Le Master IESC a fait le lundi 08 septembre 2014 sa dixième rentrée et, pour la deuxième année, la formation propose une formation en alternance (par contrats de professionnalisation) visant à rapprocher les étudiants du monde du travail pour faciliter leur insertion professionnelle dans un contexte difficile pour les jeunes.

La priorité cette année sera ainsi l’insertion et l’emploi de nos étudiants ainsi que la mise en œuvre du traitement et de l’utilisation de l’information comme un «mode d’action» concret utilisant à bon escient les réseaux, leur pouvoir d’influence ainsi que les échanges de savoir-faire qui s’y pratiquent.

– Dans cette optique, l’équipe du master IESC s’est renouvelée cette, tant au niveau des thématiques étudiées (quatre nouveaux cours en « e-réputation » et « stratégie du marketing », « Creativity and Knowledge Economy » et « gestion des risques ») qu’aux niveaux des intervenants professionnels (4 nouveaux intervenants cette année).

– Depuis 4 ans déjà, le master IESC vise à donner une place de plus en plus importante aux processus d’apprentissage par la pratique (« learning by doing », « learning by sharing »…) qui nous semblent essentiels pour s’adapter au monde actuel

Si l’insertion de nos étudiants demeure la priorité numéro 1, il n’en demeure pas moins que le master IESC souhaite insérer ses étudiants sur le long terme (priorité numéro 2) en leur donnant le moyens d’acquérir un «mode de pensée» capable d’analyser une réalité complexe qui leur permettrait de s’adapter, d’anticiper, d’évoluer, des sortir des entiers battus et de penser autrement les différents problèmes à résoudre…

– C’est ici une approche de «stock flux» de la connaissance qui compte.
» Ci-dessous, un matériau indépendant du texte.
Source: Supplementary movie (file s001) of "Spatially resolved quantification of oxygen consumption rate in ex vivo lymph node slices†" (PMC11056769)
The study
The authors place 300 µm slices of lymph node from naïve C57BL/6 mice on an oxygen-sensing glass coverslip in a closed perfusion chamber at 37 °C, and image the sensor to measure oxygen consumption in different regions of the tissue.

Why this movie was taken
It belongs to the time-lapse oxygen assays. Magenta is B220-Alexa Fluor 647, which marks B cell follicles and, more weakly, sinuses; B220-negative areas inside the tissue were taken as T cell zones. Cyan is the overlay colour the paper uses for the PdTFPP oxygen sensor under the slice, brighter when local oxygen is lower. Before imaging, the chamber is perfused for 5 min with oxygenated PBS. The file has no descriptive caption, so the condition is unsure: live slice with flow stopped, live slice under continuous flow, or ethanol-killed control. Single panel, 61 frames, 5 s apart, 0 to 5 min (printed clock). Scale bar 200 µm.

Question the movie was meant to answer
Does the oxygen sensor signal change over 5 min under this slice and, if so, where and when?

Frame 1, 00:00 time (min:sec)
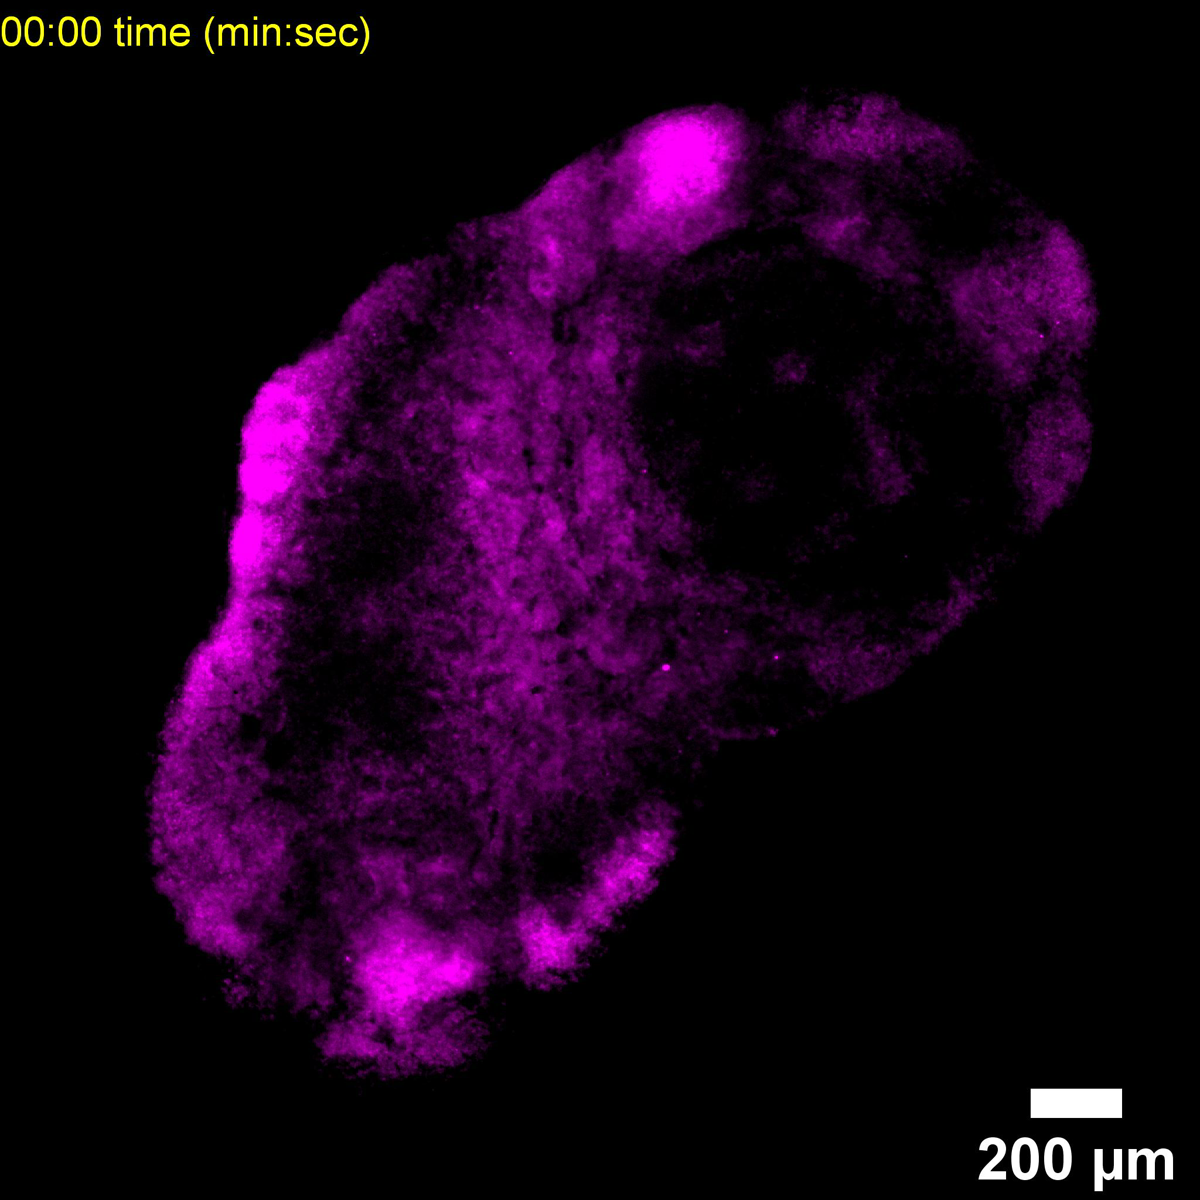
This 300 µm lymph node slice is packed mostly with resting lymphocytes, which respire at a modest rate through their mitochondria. B220 staining maps the compartments: B cells form bright follicles along the outer cortex, and the weaker, mottled band through the middle, broken by small gaps, is probably medullary cords and sinuses. The B220-negative areas between them, including a large one in the rounded lobe, would count as T cell zones, though staining alone cannot show that T cells fill them.

In the living animal, blood flow replaces the oxygen that these cells use. In the slice, supply depends on diffusion from the surrounding medium. If flow stops, living cells should draw down the oxygen in the closed chamber, fastest where respiration per volume of tissue is highest. PdTFPP beneath the slice reports this because oxygen quenches its phosphorescence, so its signal rises as oxygen falls.

At time zero no sensor signal is visible in any compartment, as expected just after perfusion with oxygenated PBS, when supply has kept local oxygen high. This does not yet show that the tissue is alive: a dead slice, or one under continuous flow, could look the same. The test is whether sensor signal now builds up, and under which compartments.

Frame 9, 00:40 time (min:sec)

Il nous faut donc en permanence savoir enrichir notre stock d’informations, de connaissance et de compétence et savoir en même temps écarter ou jeter les informations ou les modes d’actions devenus obsolètes.
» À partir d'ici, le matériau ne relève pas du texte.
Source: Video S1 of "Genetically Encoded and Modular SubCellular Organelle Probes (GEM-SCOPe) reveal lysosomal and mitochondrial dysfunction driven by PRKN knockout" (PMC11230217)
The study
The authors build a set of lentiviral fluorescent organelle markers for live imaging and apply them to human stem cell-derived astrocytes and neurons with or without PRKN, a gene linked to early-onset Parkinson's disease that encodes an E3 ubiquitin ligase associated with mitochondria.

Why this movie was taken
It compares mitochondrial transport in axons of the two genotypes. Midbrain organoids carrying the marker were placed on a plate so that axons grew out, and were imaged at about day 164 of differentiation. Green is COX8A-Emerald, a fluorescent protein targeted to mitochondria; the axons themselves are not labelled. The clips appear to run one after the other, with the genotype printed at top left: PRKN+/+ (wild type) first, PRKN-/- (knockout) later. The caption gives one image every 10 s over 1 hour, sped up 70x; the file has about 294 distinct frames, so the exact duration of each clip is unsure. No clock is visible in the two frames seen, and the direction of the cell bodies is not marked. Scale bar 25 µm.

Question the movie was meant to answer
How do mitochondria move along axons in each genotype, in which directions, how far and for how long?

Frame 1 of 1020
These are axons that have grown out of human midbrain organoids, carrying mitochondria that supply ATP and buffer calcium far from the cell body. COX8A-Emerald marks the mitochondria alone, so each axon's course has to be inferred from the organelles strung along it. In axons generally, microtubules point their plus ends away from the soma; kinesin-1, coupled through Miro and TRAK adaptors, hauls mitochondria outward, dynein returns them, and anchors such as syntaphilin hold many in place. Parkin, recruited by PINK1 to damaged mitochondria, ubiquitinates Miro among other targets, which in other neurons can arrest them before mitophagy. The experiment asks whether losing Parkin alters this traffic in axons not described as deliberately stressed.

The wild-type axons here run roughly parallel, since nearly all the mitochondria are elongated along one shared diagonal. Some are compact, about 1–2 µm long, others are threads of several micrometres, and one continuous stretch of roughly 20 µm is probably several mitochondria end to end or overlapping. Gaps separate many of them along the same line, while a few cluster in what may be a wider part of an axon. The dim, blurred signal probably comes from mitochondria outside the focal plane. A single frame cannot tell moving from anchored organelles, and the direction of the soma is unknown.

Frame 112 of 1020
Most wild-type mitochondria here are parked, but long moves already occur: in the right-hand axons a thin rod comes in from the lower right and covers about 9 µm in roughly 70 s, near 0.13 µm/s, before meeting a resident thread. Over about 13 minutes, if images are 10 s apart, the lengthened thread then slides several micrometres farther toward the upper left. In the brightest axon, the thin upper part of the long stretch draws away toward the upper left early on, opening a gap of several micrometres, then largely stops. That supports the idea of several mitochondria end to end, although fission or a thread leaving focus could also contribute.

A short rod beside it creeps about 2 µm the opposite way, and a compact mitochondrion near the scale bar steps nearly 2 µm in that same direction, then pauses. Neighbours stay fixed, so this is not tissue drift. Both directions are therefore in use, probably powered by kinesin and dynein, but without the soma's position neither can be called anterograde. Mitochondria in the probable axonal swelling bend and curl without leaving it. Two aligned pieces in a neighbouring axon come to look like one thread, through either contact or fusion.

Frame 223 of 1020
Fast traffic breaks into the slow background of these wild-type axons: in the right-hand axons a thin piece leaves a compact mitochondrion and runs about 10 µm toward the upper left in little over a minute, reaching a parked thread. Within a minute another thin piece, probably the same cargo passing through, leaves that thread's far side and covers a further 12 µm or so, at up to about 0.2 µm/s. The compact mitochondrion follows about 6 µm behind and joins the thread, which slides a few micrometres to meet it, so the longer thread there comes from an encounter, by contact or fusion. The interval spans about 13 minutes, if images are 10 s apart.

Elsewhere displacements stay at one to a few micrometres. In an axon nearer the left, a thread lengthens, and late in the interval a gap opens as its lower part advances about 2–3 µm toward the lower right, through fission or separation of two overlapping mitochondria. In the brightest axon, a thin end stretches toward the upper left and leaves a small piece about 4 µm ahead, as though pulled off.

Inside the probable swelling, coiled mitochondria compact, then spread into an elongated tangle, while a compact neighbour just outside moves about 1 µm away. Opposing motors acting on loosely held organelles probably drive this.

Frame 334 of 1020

– Sans ce travail de renouvellement de connaissances de long terme et sans bases réellement solides au niveau théorique, tout l’édifice stratégique risque en effet de s’écrouler ou de devenir vite obsolète…

La troisième priorité du master IESC reste bien sûr l’international tant par les échanges entre les étudiants de tous les pays du monde que par les cours de langue et des approches managériales multiculturelles.

– Dans un monde de globalisation, le monde est devenu «notre jardin». Il nous faut le «cultiver», le préserver et le protéger ensemble.

Refuser d’y aller, imaginer pouvoir se protéger par des barrières (tarifaires ou non tarifaires) ne conduit qu’à un enfermement schizophrène qui conduit irrémédiablement à la «chute».

– Dans un univers complexe et incertain, la seule façon de se protéger est «d’avancer vers les autres», vers l’inconnu, muni de notre modeste et frêle «boîte à outil» en Intelligence Economique et muni aussi de notre réflexion commune sur la nécessité de toujours travailler sur soi-même pour rester ouvert, savoir écouter, échanger sur le fonds et esquisser des solutions satisfaisantes pour «l’ensemble des parties prenantes».